1. Create a Command Class

  • Create a Command class in the same Python file where the Receiver class is located. The Command class should inherit from the CommandBasic class located in ufo/automator/basic.py.

Example:

class WinCOMCommand(CommandBasic):
    """
    The abstract command interface.
    """

    def __init__(self, receiver: WinCOMReceiverBasic, params=None) -> None:
        """
        Initialize the command.
        :param receiver: The receiver of the command.
        """
        self.receiver = receiver
        self.params = params if params is not None else {}

    @abstractmethod
    def execute(self):
        pass

    @classmethod
    def name(cls) -> str:
        """
        Get the name of the command.
        :return: The name of the command.
        """
        return cls.__name__

2. Define the Execute Method

  • Define the execute method in the Command class to call the receiver to execute the native API calls.

Example:

def execute(self):
    """
    Execute the command to insert a table.
    :return: The inserted table.
    """
    return self.receiver.insert_excel_table(
        sheet_name=self.params.get("sheet_name", 1),
        table=self.params.get("table"),
        start_row=self.params.get("start_row", 1),
        start_col=self.params.get("start_col", 1),
    )

3. Register the Command Class:

  • Register the Command class in the corresponding Receiver class using the @your_receiver.register decorator.

Example:

@ExcelWinCOMReceiver.register
class InsertExcelTable(WinCOMCommand):
    ...

The Command class is now registered in the Receiver class and available for the AppAgent to execute the native API calls.

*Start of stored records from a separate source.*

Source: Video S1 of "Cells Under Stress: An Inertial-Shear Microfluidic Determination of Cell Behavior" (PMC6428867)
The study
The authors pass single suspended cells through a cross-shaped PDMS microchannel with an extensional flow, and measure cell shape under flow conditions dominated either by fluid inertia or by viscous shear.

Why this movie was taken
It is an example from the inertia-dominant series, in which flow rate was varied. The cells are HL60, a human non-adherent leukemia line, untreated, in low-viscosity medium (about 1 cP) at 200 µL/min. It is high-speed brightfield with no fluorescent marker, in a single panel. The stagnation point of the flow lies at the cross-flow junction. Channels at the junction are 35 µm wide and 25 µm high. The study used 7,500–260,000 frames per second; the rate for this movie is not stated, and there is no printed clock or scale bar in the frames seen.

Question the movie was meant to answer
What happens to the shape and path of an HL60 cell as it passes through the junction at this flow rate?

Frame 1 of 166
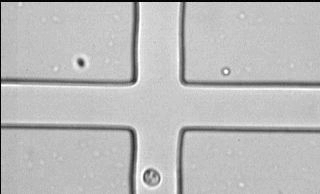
A single HL60 cell has already passed the junction and is being carried away down an outlet arm, nearly round again or never strongly strained. In this device two opposing streams meet and leave sideways, creating a stagnation point at the centre; the cell lies beyond it, in one of the two arms that take fluid away. HL60 cells are human promyelocytic leukemia cells that grow in suspension, so this one has no adhesions to anchor or shape it. In such cells, cortical actomyosin tension under the membrane favours a sphere, while the cortex, the viscous cytoplasm and a stiffer nucleus together resist deformation. At the junction, the oncoming flow should compress a cell along its path and stretch it toward the outlets. In roughly 1 cP medium at 200 µL/min, fluid inertia should dominate over viscous shear. The experiment asks how far an untreated cell deforms, whether it recovers, and which path it takes.

Scaled to the 35 µm channel, the cell is about 13 µm across, typical for HL60, about 1.1 times longer than wide, and clears both side walls. Because its passage is over, this shape is not an unstrained starting shape, and its peak strain is unknown. Its mottled interior is refractive contrast from the nucleus and organelles, which cannot be told apart without a label.

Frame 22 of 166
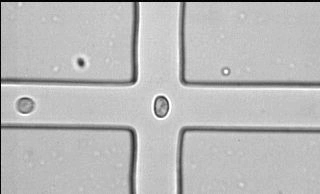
An HL60 cell is now held near the stagnation point, being squeezed along its direction of approach and stretched toward the two outlets. It came in nearly round from one inlet at about 17 µm per frame, braked within three frames and stopped about 4 µm past the centre. Over five frames it goes from about 1.0 to 1.45 to 1.5 times its width, now roughly 12 by 17 µm. Lengthening continues for three frames while the cell barely moves, so its strain depends on residence time as well as flow force; probably the cortex and viscous interior yield gradually while the stiffer nucleus resists.

A different cell, arriving earlier from the opposite inlet slightly off the midline, cut past the corner into an outlet without lingering and stayed nearly round, at most about 1.1. Path through the junction therefore seems to set how much a cell deforms, although two cells may also differ in stiffness.

Another round cell is now approaching from the held cell's inlet.

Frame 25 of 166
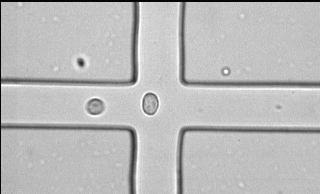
The held HL60 cell is no longer lengthening: it stays at about 1.35 to 1.45 times its width while drifting some 8 µm back toward the inlet it came from. It had stopped just past the junction centre; now it recrosses the centre and meets the next cell, which arrives from that same inlet. Its own momentum cannot explain this reversal, since it moves against its original direction. Unequal inflows could push it back, and so could an inertial swirl about the outlet axis: in simulated cross-slot flow with a vortex, rigid particles entering near the midplane oscillate across the centre (PMC10372015). Flow stress and cell resistance may be near balance, or extension may weaken off-centre; this brief plateau cannot separate them. The cell has also begun a small, quickening drift toward one outlet, the direction in which a stagnation point is unstable.

The incoming cell travels about 18 µm per frame, roughly six times faster, yet stays nearly round, so speed alone does not deform it much; strain appears where the flow diverges.

At the stated flow rate, that speed implies roughly 5 to 10 µs per frame. The response is therefore probably passive, from cortex, cytoplasm and nucleus, too fast for actomyosin remodelling.

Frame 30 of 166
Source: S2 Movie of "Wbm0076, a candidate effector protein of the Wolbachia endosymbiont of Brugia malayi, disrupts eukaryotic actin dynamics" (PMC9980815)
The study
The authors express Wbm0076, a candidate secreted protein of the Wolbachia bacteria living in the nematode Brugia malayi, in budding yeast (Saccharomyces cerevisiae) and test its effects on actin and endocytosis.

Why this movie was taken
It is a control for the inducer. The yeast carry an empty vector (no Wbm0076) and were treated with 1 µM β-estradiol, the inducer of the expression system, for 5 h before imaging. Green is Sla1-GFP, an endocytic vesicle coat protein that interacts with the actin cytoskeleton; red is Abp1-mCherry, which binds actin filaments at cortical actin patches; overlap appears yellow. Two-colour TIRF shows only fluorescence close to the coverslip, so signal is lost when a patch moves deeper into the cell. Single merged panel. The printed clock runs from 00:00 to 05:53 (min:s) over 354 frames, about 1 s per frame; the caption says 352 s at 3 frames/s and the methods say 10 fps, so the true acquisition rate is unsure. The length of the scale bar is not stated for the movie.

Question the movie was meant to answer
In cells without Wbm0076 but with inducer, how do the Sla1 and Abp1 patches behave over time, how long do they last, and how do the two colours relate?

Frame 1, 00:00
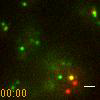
The yeast cortex is carrying many endocytic sites at different stages, as expected when each patch runs its own cycle independently. In wild-type yeast, the Sla1-containing coat assembles on the plasma membrane over tens of seconds, gathering cargo and helping to restrain the Arp2/3 activator Las17. Arp2/3 then nucleates a branched actin network, and Abp1 binds its filaments for roughly 10 to 20 s while they drive the membrane inward against turgor. After scission the coat comes off and actin disassembles.

Here several sites carry mainly Sla1, suggesting coats without much actin yet. In the cell with the strongest Abp1 signal, one such site lies near a patch bearing both proteins, probably at the actin-driven stage, and two patches showing almost only Abp1, perhaps late sites that have shed their coat. At another site, Sla1 and Abp1 overlap but are slightly offset, which could mean a deforming patch or two neighbours. The faint haze is probably unassembled protein plus out-of-focus patches.

One frame cannot establish order. The test is whether, with inducer but no Wbm0076, Sla1 sites gain Abp1 and then vanish promptly. In TIRF, vanishing may mean either inward movement or disassembly.

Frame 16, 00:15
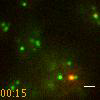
The actin-driven end of the endocytic cycle is running to completion in the most active cell. Its two Abp1-only patches fade without regaining Sla1: the one beside the double-labelled patch is gone by about 8 s, the other by 15 s. This fits late sites whose actin is disassembling or moving inward with the vesicle, which TIRF cannot separate. The double-labelled patch shifts toward Abp1 while staying in place, probably as its actin network grows and its coat begins to leave.

Coat assembly continues in parallel: a Sla1 site emerges right next to that patch and another strengthens nearby. The neighbouring Sla1-only site persists without visible Abp1, as do most sites in the other cells, consistent with a slower, more variable coat phase preceding a quick actin phase.

In the cell with the offset signals, the Abp1-rich part fades while a Sla1-rich spot remains beside it, favouring two neighbouring sites over one deforming patch.

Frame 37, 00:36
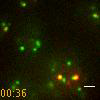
Several coats have now switched on actin assembly, giving the order a single frame could not. In the active cell, the bright Sla1-only site, present since the start, gains Abp1 in place from about 22 s and leans further toward Abp1 by 36 s. The site that emerged by 15 s follows, acquiring Abp1 between about 29 and 36 s. So Sla1 precedes Abp1, probably because coat-held Las17 becomes free to activate Arp2/3. Weaker gains occur outside this cell too: a coat in the uppermost cell takes on Abp1 at about 22 to 25 s, and one in the far-left cell does so more gradually from about 18 to 36 s, both while keeping Sla1.

The older double-labelled patch completes the sequence: it loses Sla1 by about 22 s, and an Abp1-rich patch then appears at shifting positions nearby before fading to a trace. This could be an actin-wrapped vesicle moving after scission, although separate patches cannot be excluded.

New Sla1 sites appear beside these patches, while one above them remains without clear Abp1. In the central cell, one Sla1 site fades and another strengthens without obvious Abp1, which could reflect an aborted coat or Abp1 too dim to see.

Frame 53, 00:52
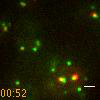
Abp1 recruitment onto a Sla1 coat repeats in the cell beyond the active one: its site, dominated by Sla1 at 36 s, gains Abp1 from about 39 to 41 s. By 52 s its Abp1 extends to one side of the Sla1, probably actin displaced from the coat, or a neighbouring site.

In the active cell, one double-labelled patch fades by about 44 s. By 47 s the Sla1 site beside it has given way to a bright double-labelled patch with Sla1 along one edge, probably a fresh actin burst in a cluster, though movement of the first patch is possible. In the other cluster, Abp1 separates from Sla1 from about 47 s. Its continuous Abp1 probably spans overlapping sites, so it cannot give a single-patch lifetime.

Two peripheral coats there strengthen, while the Sla1 site above the clusters keeps gaining Sla1 without clear Abp1, so coat duration varies widely. In the central cell, one site gains a little Abp1 from about 42 s as its Sla1 starts to fall, perhaps dim actin.

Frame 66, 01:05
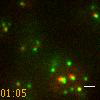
Coats keep maturing into actin patches in the active cell. A peripheral Sla1 site that strengthened earlier gains Abp1 in place only at about 63 to 65 s, so its coat preceded visible actin by well over 10 s on the printed clock. In the left cluster, Abp1 comes to dominate one end from about 58 s as Sla1 declines there, while the other end keeps its Sla1. This is probably a late site beside a younger one. In the right cluster, the displaced Abp1 fades by 58 s, leaving a double-labelled patch, and Abp1 then reappears on its opposite side by 65 s. Successive neighbouring sites explain this better than one long-lived patch.

The same handover is under way in the lower-left cell: its older coat loses Sla1 while its Abp1 rises until the two are about even at 65 s, and a new coat emerges beside it. New Sla1 also emerges near the gaining site in the active cell. The central cell's left site dims without a strong Abp1 burst, leaving abortion or weak actin possible. The Sla1 site above the clusters still lacks clear Abp1. In the distant cell, Abp1 shrinks beside persistent Sla1.

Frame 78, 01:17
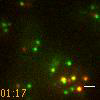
Several coats in the active cell convert to actin patches, and one peripheral site gives the cleanest handover so far: it carries mainly Sla1 at 65 s, acquires Abp1 by 67 to 69 s and is Abp1-dominated by 75 to 77 s, all without visibly moving. Coat loss therefore overlaps actin growth, probably as Arp2/3-driven invagination proceeds and Sla1 is released. The neighbouring site that gained Abp1 at 63 to 65 s also shifts toward Abp1 and is still bright at 77 s, so its actin phase lasts at least about 12 s on the printed clock. The older coat of the lower-left cell follows the same order more dimly, losing Sla1 until mainly Abp1 remains by about 75 s, so the cycle is not special to the active cell.

In both clusters the Abp1-rich side fades by about 73 to 75 s, and the Sla1 site left behind then gains its own Abp1, strengthening the case for successive neighbouring sites. The Sla1 site left of the clusters begins shifting toward Abp1, while the one above them still does not.

In the central cell, the dimming left site ends as a faint Abp1 spot, now favouring weak actin assembly over an aborted coat.

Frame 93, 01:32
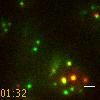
The coat above the clusters finally commits to actin assembly, showing that a late coat need not be an aborted one. It emerged by about 15 s and has gained Sla1 steadily ever since, so it was growing rather than stalled. It stays Sla1-dominated until about 84 s, gains Abp1 by 87 s and carries both proteins by 92 s. Its coat phase therefore lasted roughly 70 s on the printed clock, perhaps because cargo or Las17 took that long to reach the level that triggers Arp2/3.

The lower peripheral patch completes its cycle: it loses Sla1 first, turns Abp1-rich by about 87 to 90 s and is nearly gone at 92 s. Its Abp1 lasted roughly 27 s by the printed clock, somewhat longer than typical, though the timing is uncertain. The other peripheral patch lingers as dim Abp1. The right cluster shifts toward Abp1, while the left keeps both proteins.

The site left of the clusters dims without an Abp1-dominated phase. In the lower-left cell the older site is down to a faint Abp1 trace, while the younger coat strengthens. The central cell's faint Abp1 disappears by about 87 s, and its two coats persist unchanged.

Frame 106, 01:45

Step 3: Provide Prompt Descriptions for the Native API

To let the AppAgent know the usage of the native API calls, you need to provide prompt descriptions.

1. Create an api.yaml File

- Create an `api.yaml` file in the `ufo/prompts/apps/{your_app_name}` directory.

2. Define Prompt Descriptions

  • Define the prompt descriptions for the native API calls in the api.yaml file.

Example:

table2markdown:
summary: |-
    "table2markdown" is to get the table content in a sheet of the Excel app and convert it to markdown format.
class_name: |-
    GetSheetContent
usage: |-
    [1] API call: table2markdown(sheet_name: str)
    [2] Args:
    - sheet_name: The name of the sheet in the Excel app.
    [3] Example: table2markdown(sheet_name="Sheet1")
    [4] Available control item: Any control item in the Excel app.
    [5] Return: the markdown format string of the table content of the sheet.

Note

The table2markdown is the name of the native API call. It MUST match the name() defined in the corresponding Command class!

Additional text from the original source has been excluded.